**INSTRUCTIONS TO FOLLOW**:
Without the pictures, give the entries below again exactly as written.

Collected data entries:

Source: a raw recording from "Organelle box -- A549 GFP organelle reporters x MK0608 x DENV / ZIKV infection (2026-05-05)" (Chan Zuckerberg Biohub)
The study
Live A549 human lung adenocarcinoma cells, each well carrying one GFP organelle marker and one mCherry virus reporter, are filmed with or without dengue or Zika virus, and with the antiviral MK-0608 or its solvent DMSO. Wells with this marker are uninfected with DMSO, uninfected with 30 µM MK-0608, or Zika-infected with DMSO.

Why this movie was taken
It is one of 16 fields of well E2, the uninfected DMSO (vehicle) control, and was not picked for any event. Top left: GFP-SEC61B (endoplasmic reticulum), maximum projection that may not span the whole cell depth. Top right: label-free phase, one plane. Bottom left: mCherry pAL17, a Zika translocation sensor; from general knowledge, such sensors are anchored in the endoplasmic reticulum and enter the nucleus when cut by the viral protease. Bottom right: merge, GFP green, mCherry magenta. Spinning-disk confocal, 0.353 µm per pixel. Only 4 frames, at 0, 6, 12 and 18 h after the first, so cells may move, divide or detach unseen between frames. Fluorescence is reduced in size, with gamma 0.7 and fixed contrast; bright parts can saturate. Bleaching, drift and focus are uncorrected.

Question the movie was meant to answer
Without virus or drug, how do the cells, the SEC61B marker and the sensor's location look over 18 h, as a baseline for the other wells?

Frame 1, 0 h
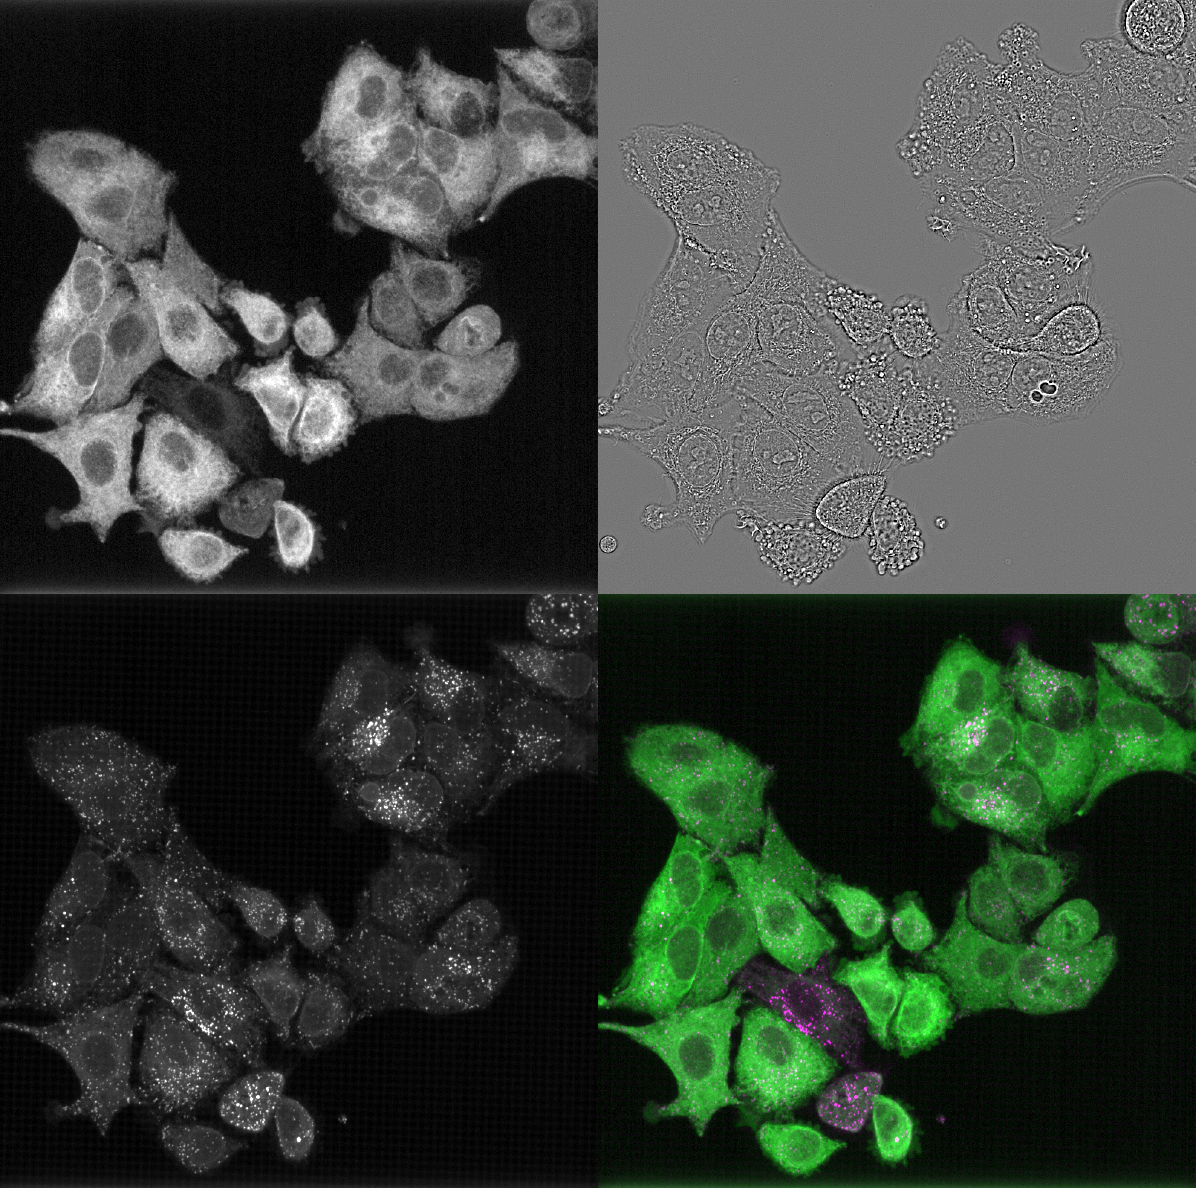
These A549 cells, a lung adenocarcinoma line, grow as flat epithelial islands that touch at a few points, with bare substrate over about half the field. GFP-SEC61B, a subunit of the ER's protein-import channel, marks the membrane network where Zika translates its polyprotein and builds replication sites. The pAL17 sensor is presumably tethered to that membrane until viral NS2B-NS3 protease cuts it and frees mCherry to enter the nucleus, as in a published ER-anchored flavivirus reporter [PMC9640912]. With no virus or drug here, the well tests how stable ER and sensor are on their own.

The ER looks intact in most cells: SEC61B fills the cytoplasm, rims many nuclei and is weaker over nuclear interiors. The sensor forms a dim haze that also rims some nuclei, as an ER-anchored protein should, plus many bright puncta, often clustered beside the nucleus. Since SEC61B does not form matching spots, these are probably lysosomes, where mCherry stays fluorescent [PMC3931630], or aggregates. No nucleus stands out, but most carry haze at about 0.8 of the level in the surrounding cytoplasm; out-of-focus cytoplasm or some free mCherry could explain it. Expression varies: one spread and one rounded cell have little SEC61B but abundant sensor, so the two reporters vary independently.

Several cells are compact with knobbly, blebbed margins and dense SEC61B, and a few are smooth and rounded. In two of the round cells the ER surrounds a central clearing without a clear nuclear rim, which suggests mitosis. Stress or incomplete spreading could explain the knobbly ones; Zika cannot be the cause.

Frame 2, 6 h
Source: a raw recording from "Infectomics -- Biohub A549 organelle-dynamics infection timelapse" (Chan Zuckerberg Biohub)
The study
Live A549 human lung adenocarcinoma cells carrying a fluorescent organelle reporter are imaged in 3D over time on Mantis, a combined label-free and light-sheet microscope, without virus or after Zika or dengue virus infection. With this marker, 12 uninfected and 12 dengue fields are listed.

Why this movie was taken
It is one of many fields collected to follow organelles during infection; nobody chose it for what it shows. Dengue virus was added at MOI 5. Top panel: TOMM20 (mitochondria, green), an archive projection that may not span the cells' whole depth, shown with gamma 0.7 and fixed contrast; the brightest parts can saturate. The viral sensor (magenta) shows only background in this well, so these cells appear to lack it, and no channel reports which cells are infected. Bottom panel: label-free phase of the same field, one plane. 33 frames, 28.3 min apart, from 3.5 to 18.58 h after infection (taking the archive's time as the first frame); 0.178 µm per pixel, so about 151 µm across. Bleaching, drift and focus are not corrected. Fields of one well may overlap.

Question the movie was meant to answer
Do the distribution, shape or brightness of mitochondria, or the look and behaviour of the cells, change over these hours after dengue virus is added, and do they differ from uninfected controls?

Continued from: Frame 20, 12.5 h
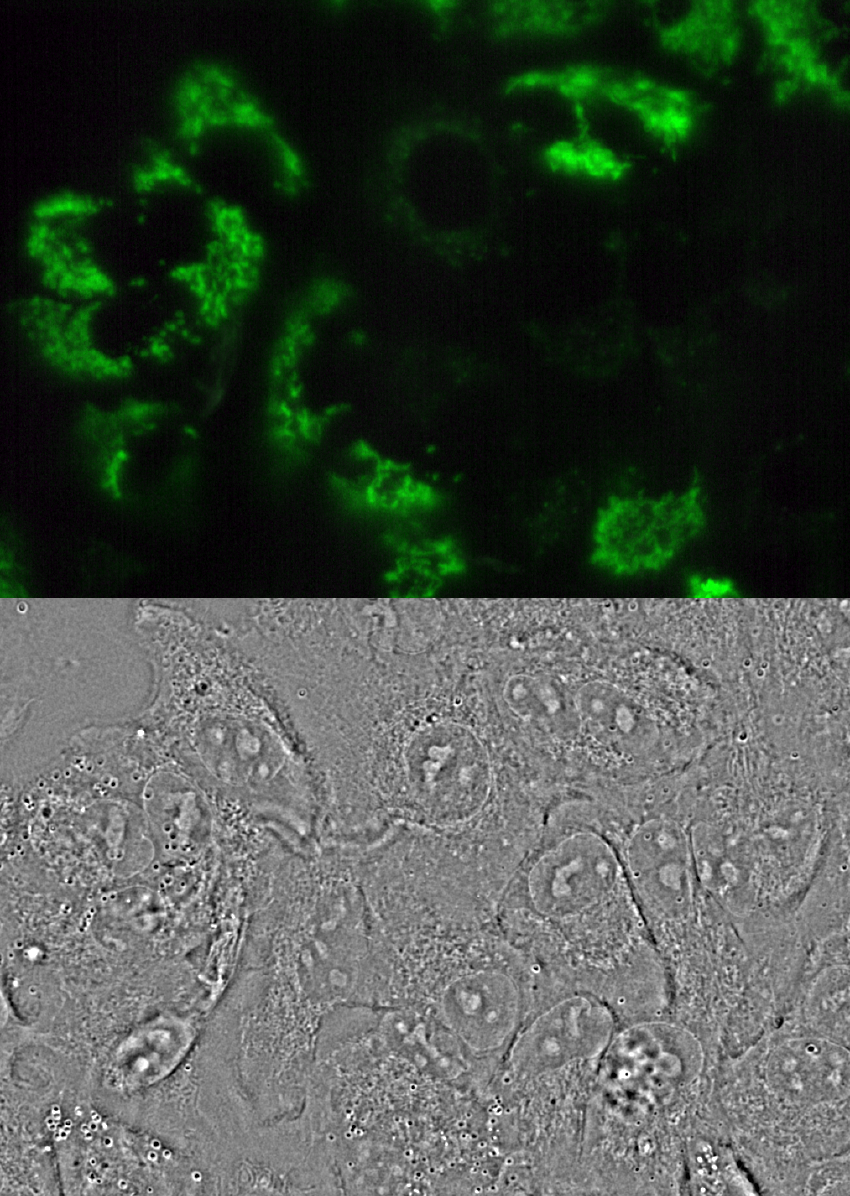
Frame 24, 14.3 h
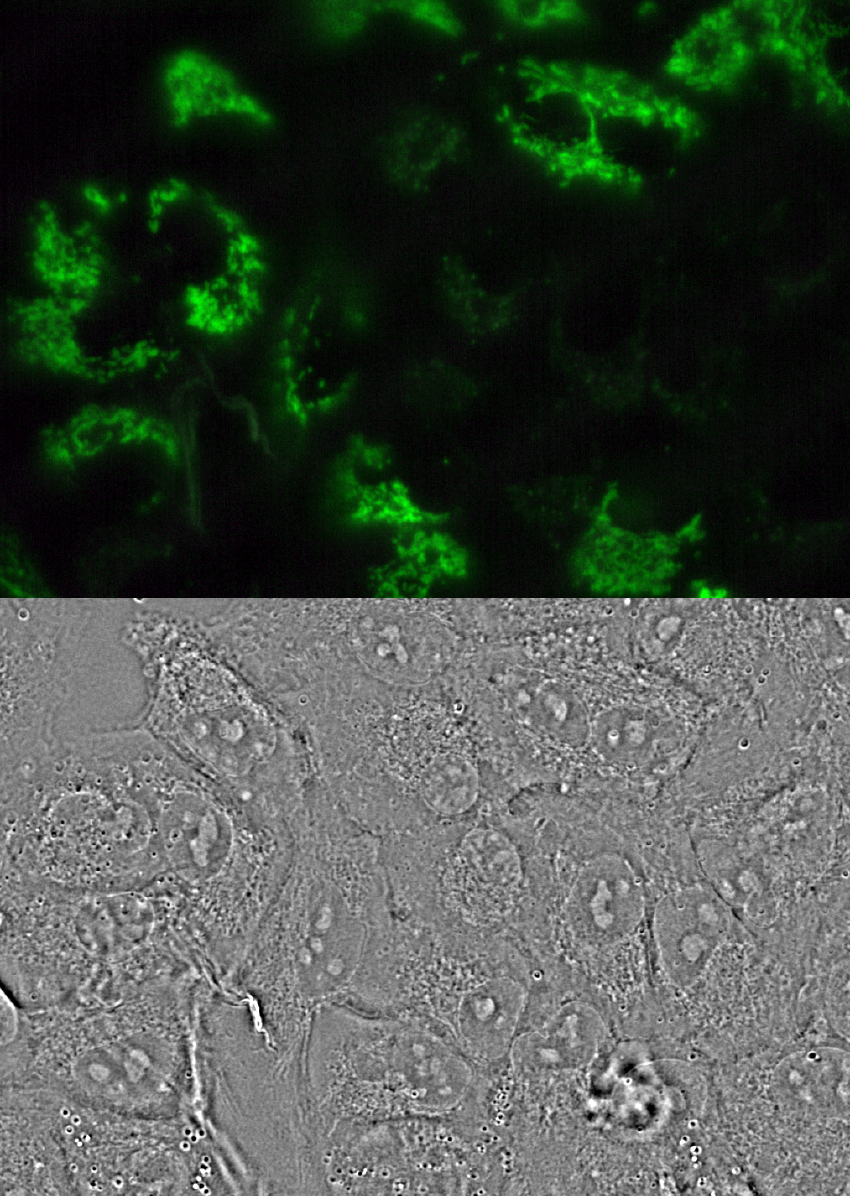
A third cell divides, the central one with dim TOMM20, and its chromosomes can be followed. By 12.9 h its smooth nuclear outline and nucleoli have given way to clumped, granular chromatin, consistent with nuclear-envelope breakdown and prometaphase. By 13.4 h it is in anaphase: two chromosome sets face each other about 12 µm apart across a clear midzone. The cell has drawn in rather than fully rounded, its concave edges anchored at points and fine fibres crossing the vacated footprint, while its dim mitochondria scatter around the spindle. By 13.9 h two flattening daughters are separated by a cleft; by 14.3 h both have small nuclei and their own faint mitochondrial cluster. Mitosis and respreading thus still take under two hours some 13–14 h after virus was added, though this cell's infection status is unknown.

The first division's lower daughter, long hazy, loses its refractility and flattens, and its mitochondria sharpen into an arc over the nucleus, further supporting thickness and depth rather than TOMM20 loss. Nearby folds carry faint, diffuse signal, probably stacked membrane or autofluorescence, not mitochondria.

The second division's upper daughter now shows sparse, short mitochondria. Fission is possible, but tubules persist elsewhere, so no shared dengue response is evident.

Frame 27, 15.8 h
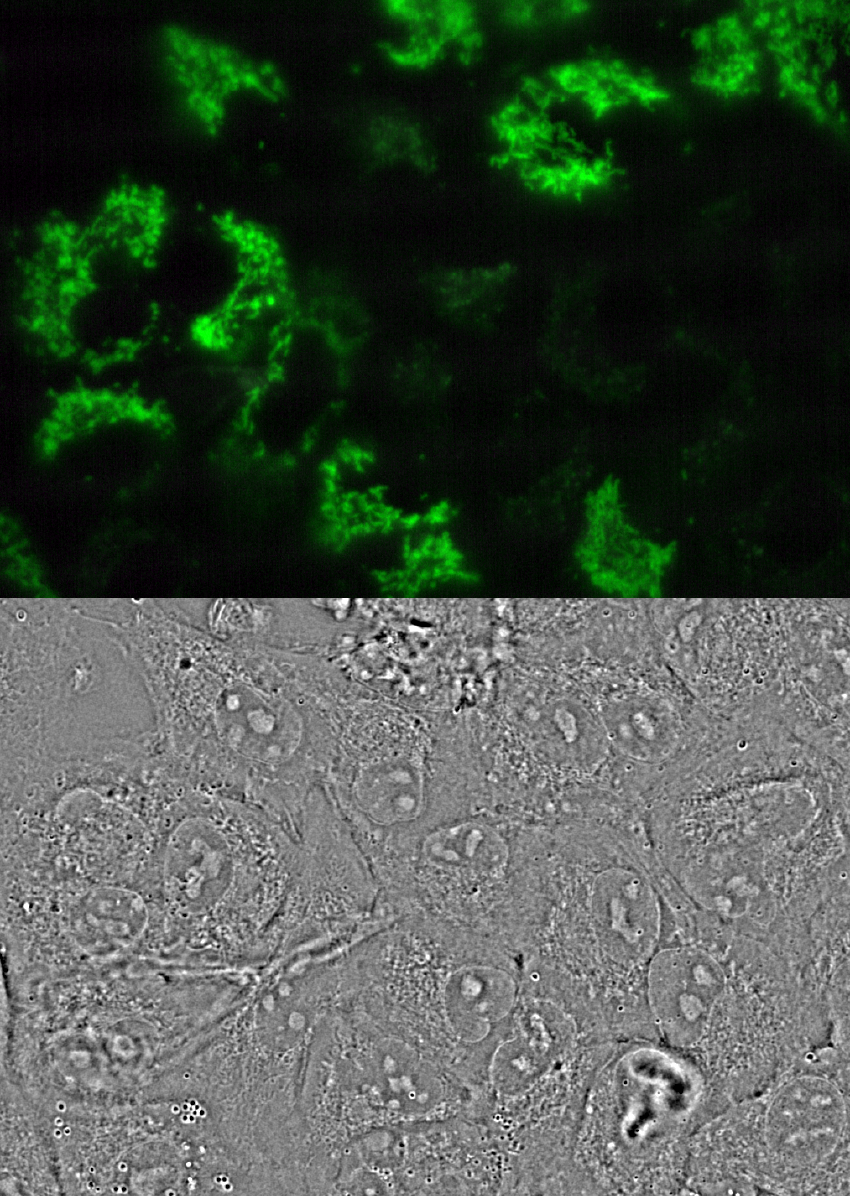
The lower-left cells are closing ranks by sliding into the smooth area between them, and the buckled folds move with them. From 14.8 h the folds swing from vertical to a crossed, nearly horizontal arrangement. The second division's upper daughter shifts its nucleus several micrometres toward the group, with its mitochondria trailing along one flank. By 15.8 h some of these look tubular and joined, weakening the fission reading. Beaded mitochondria in the crowded group at 15.3 h also give way to a mesh with threads converging on a bright knot, so no lasting fragmentation is shown.

The third pair's nuclei now hold fewer, larger nucleoli, consistent with post-mitotic nucleolar fusion.

At lower right, the tracked dying body has become a smooth-rimmed sphere with dense contents, resembling a corpse in an engulfment vacuole, although a swelling dying cell would look similar. At the top edge, a cell turns coarse and refractile by 15.8 h, within one frame interval. It may be retracting, rounding for division or dying. Its mitochondria look brighter, but signal rises at this frame in uninfected fields too, so the brightening says little. None of these changes identifies dengue.

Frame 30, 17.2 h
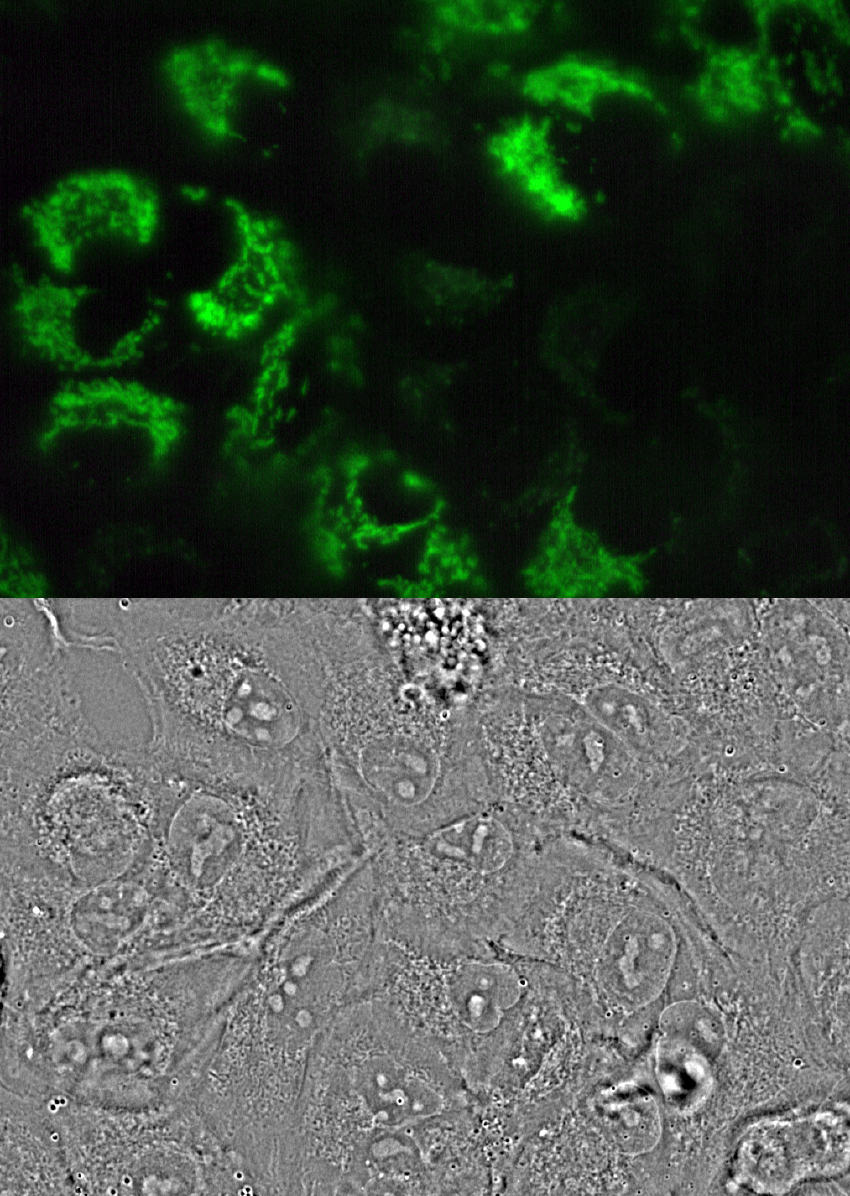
The refractile top-edge cell is now probably dying. By 16.2 h it is a round mass of bead-like blebs over a TOMM20 cluster, which dims by 16.7 h and is nearly gone by 17.2 h, through loss of signal or movement out of the imaged depth. It does not divide. Blebbing fits apoptotic actomyosin contraction, but one death cannot be assigned to dengue.

At lower right, the corpse-like sphere separates into two dense bodies, one overlying or indenting a neighbour's nucleus. This fits corpse breakup, perhaps after engulfment. In the nearby corner, a weakly labelled cell enters mitosis. Its nucleus is intact at 16.2 h; by 16.7 h the outline is lost, short chromosome-like rods fill the centre, and the thick margin draws in. By 17.2 h the cell is elongated with a dense mass toward each end, so its chromosomes have probably separated and cytokinesis is beginning.

Surviving cells keep remodelling. The upper crowded cell caps its nucleus with mitochondria, and at upper right one C-shaped array resolves into two masses as two nuclei draw together. A new fold along a right-central boundary suggests continued sliding. Mitochondria below the folds look beaded at 16.2–16.7 h, then show tubules around the nucleus, so again no lasting fragmentation.

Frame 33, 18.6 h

**SOLUTION TO THE EXERCISE**:
Source: a raw recording from "Organelle box -- A549 GFP organelle reporters x MK0608 x DENV / ZIKV infection (2026-05-05)" (Chan Zuckerberg Biohub)
The study
Live A549 human lung adenocarcinoma cells, each well carrying one GFP organelle marker and one mCherry virus reporter, are filmed with or without dengue or Zika virus, and with the antiviral MK-0608 or its solvent DMSO. Wells with this marker are uninfected with DMSO, uninfected with 30 µM MK-0608, or Zika-infected with DMSO.

Why this movie was taken
It is one of 16 fields of well E2, the uninfected DMSO (vehicle) control, and was not picked for any event. Top left: GFP-SEC61B (endoplasmic reticulum), maximum projection that may not span the whole cell depth. Top right: label-free phase, one plane. Bottom left: mCherry pAL17, a Zika translocation sensor; from general knowledge, such sensors are anchored in the endoplasmic reticulum and enter the nucleus when cut by the viral protease. Bottom right: merge, GFP green, mCherry magenta. Spinning-disk confocal, 0.353 µm per pixel. Only 4 frames, at 0, 6, 12 and 18 h after the first, so cells may move, divide or detach unseen between frames. Fluorescence is reduced in size, with gamma 0.7 and fixed contrast; bright parts can saturate. Bleaching, drift and focus are uncorrected.

Question the movie was meant to answer
Without virus or drug, how do the cells, the SEC61B marker and the sensor's location look over 18 h, as a baseline for the other wells?

Frame 1, 0 h
These A549 cells, a lung adenocarcinoma line, grow as flat epithelial islands that touch at a few points, with bare substrate over about half the field. GFP-SEC61B, a subunit of the ER's protein-import channel, marks the membrane network where Zika translates its polyprotein and builds replication sites. The pAL17 sensor is presumably tethered to that membrane until viral NS2B-NS3 protease cuts it and frees mCherry to enter the nucleus, as in a published ER-anchored flavivirus reporter [PMC9640912]. With no virus or drug here, the well tests how stable ER and sensor are on their own.

The ER looks intact in most cells: SEC61B fills the cytoplasm, rims many nuclei and is weaker over nuclear interiors. The sensor forms a dim haze that also rims some nuclei, as an ER-anchored protein should, plus many bright puncta, often clustered beside the nucleus. Since SEC61B does not form matching spots, these are probably lysosomes, where mCherry stays fluorescent [PMC3931630], or aggregates. No nucleus stands out, but most carry haze at about 0.8 of the level in the surrounding cytoplasm; out-of-focus cytoplasm or some free mCherry could explain it. Expression varies: one spread and one rounded cell have little SEC61B but abundant sensor, so the two reporters vary independently.

Several cells are compact with knobbly, blebbed margins and dense SEC61B, and a few are smooth and rounded. In two of the round cells the ER surrounds a central clearing without a clear nuclear rim, which suggests mitosis. Stress or incomplete spreading could explain the knobbly ones; Zika cannot be the cause.

Frame 2, 6 h
Source: a raw recording from "Infectomics -- Biohub A549 organelle-dynamics infection timelapse" (Chan Zuckerberg Biohub)
The study
Live A549 human lung adenocarcinoma cells carrying a fluorescent organelle reporter are imaged in 3D over time on Mantis, a combined label-free and light-sheet microscope, without virus or after Zika or dengue virus infection. With this marker, 12 uninfected and 12 dengue fields are listed.

Why this movie was taken
It is one of many fields collected to follow organelles during infection; nobody chose it for what it shows. Dengue virus was added at MOI 5. Top panel: TOMM20 (mitochondria, green), an archive projection that may not span the cells' whole depth, shown with gamma 0.7 and fixed contrast; the brightest parts can saturate. The viral sensor (magenta) shows only background in this well, so these cells appear to lack it, and no channel reports which cells are infected. Bottom panel: label-free phase of the same field, one plane. 33 frames, 28.3 min apart, from 3.5 to 18.58 h after infection (taking the archive's time as the first frame); 0.178 µm per pixel, so about 151 µm across. Bleaching, drift and focus are not corrected. Fields of one well may overlap.

Question the movie was meant to answer
Do the distribution, shape or brightness of mitochondria, or the look and behaviour of the cells, change over these hours after dengue virus is added, and do they differ from uninfected controls?

Continued from: Frame 20, 12.5 h
Frame 24, 14.3 h
A third cell divides, the central one with dim TOMM20, and its chromosomes can be followed. By 12.9 h its smooth nuclear outline and nucleoli have given way to clumped, granular chromatin, consistent with nuclear-envelope breakdown and prometaphase. By 13.4 h it is in anaphase: two chromosome sets face each other about 12 µm apart across a clear midzone. The cell has drawn in rather than fully rounded, its concave edges anchored at points and fine fibres crossing the vacated footprint, while its dim mitochondria scatter around the spindle. By 13.9 h two flattening daughters are separated by a cleft; by 14.3 h both have small nuclei and their own faint mitochondrial cluster. Mitosis and respreading thus still take under two hours some 13–14 h after virus was added, though this cell's infection status is unknown.

The first division's lower daughter, long hazy, loses its refractility and flattens, and its mitochondria sharpen into an arc over the nucleus, further supporting thickness and depth rather than TOMM20 loss. Nearby folds carry faint, diffuse signal, probably stacked membrane or autofluorescence, not mitochondria.

The second division's upper daughter now shows sparse, short mitochondria. Fission is possible, but tubules persist elsewhere, so no shared dengue response is evident.

Frame 27, 15.8 h
The lower-left cells are closing ranks by sliding into the smooth area between them, and the buckled folds move with them. From 14.8 h the folds swing from vertical to a crossed, nearly horizontal arrangement. The second division's upper daughter shifts its nucleus several micrometres toward the group, with its mitochondria trailing along one flank. By 15.8 h some of these look tubular and joined, weakening the fission reading. Beaded mitochondria in the crowded group at 15.3 h also give way to a mesh with threads converging on a bright knot, so no lasting fragmentation is shown.

The third pair's nuclei now hold fewer, larger nucleoli, consistent with post-mitotic nucleolar fusion.

At lower right, the tracked dying body has become a smooth-rimmed sphere with dense contents, resembling a corpse in an engulfment vacuole, although a swelling dying cell would look similar. At the top edge, a cell turns coarse and refractile by 15.8 h, within one frame interval. It may be retracting, rounding for division or dying. Its mitochondria look brighter, but signal rises at this frame in uninfected fields too, so the brightening says little. None of these changes identifies dengue.

Frame 30, 17.2 h
The refractile top-edge cell is now probably dying. By 16.2 h it is a round mass of bead-like blebs over a TOMM20 cluster, which dims by 16.7 h and is nearly gone by 17.2 h, through loss of signal or movement out of the imaged depth. It does not divide. Blebbing fits apoptotic actomyosin contraction, but one death cannot be assigned to dengue.

At lower right, the corpse-like sphere separates into two dense bodies, one overlying or indenting a neighbour's nucleus. This fits corpse breakup, perhaps after engulfment. In the nearby corner, a weakly labelled cell enters mitosis. Its nucleus is intact at 16.2 h; by 16.7 h the outline is lost, short chromosome-like rods fill the centre, and the thick margin draws in. By 17.2 h the cell is elongated with a dense mass toward each end, so its chromosomes have probably separated and cytokinesis is beginning.

Surviving cells keep remodelling. The upper crowded cell caps its nucleus with mitochondria, and at upper right one C-shaped array resolves into two masses as two nuclei draw together. A new fold along a right-central boundary suggests continued sliding. Mitochondria below the folds look beaded at 16.2–16.7 h, then show tubules around the nucleus, so again no lasting fragmentation.

Frame 33, 18.6 h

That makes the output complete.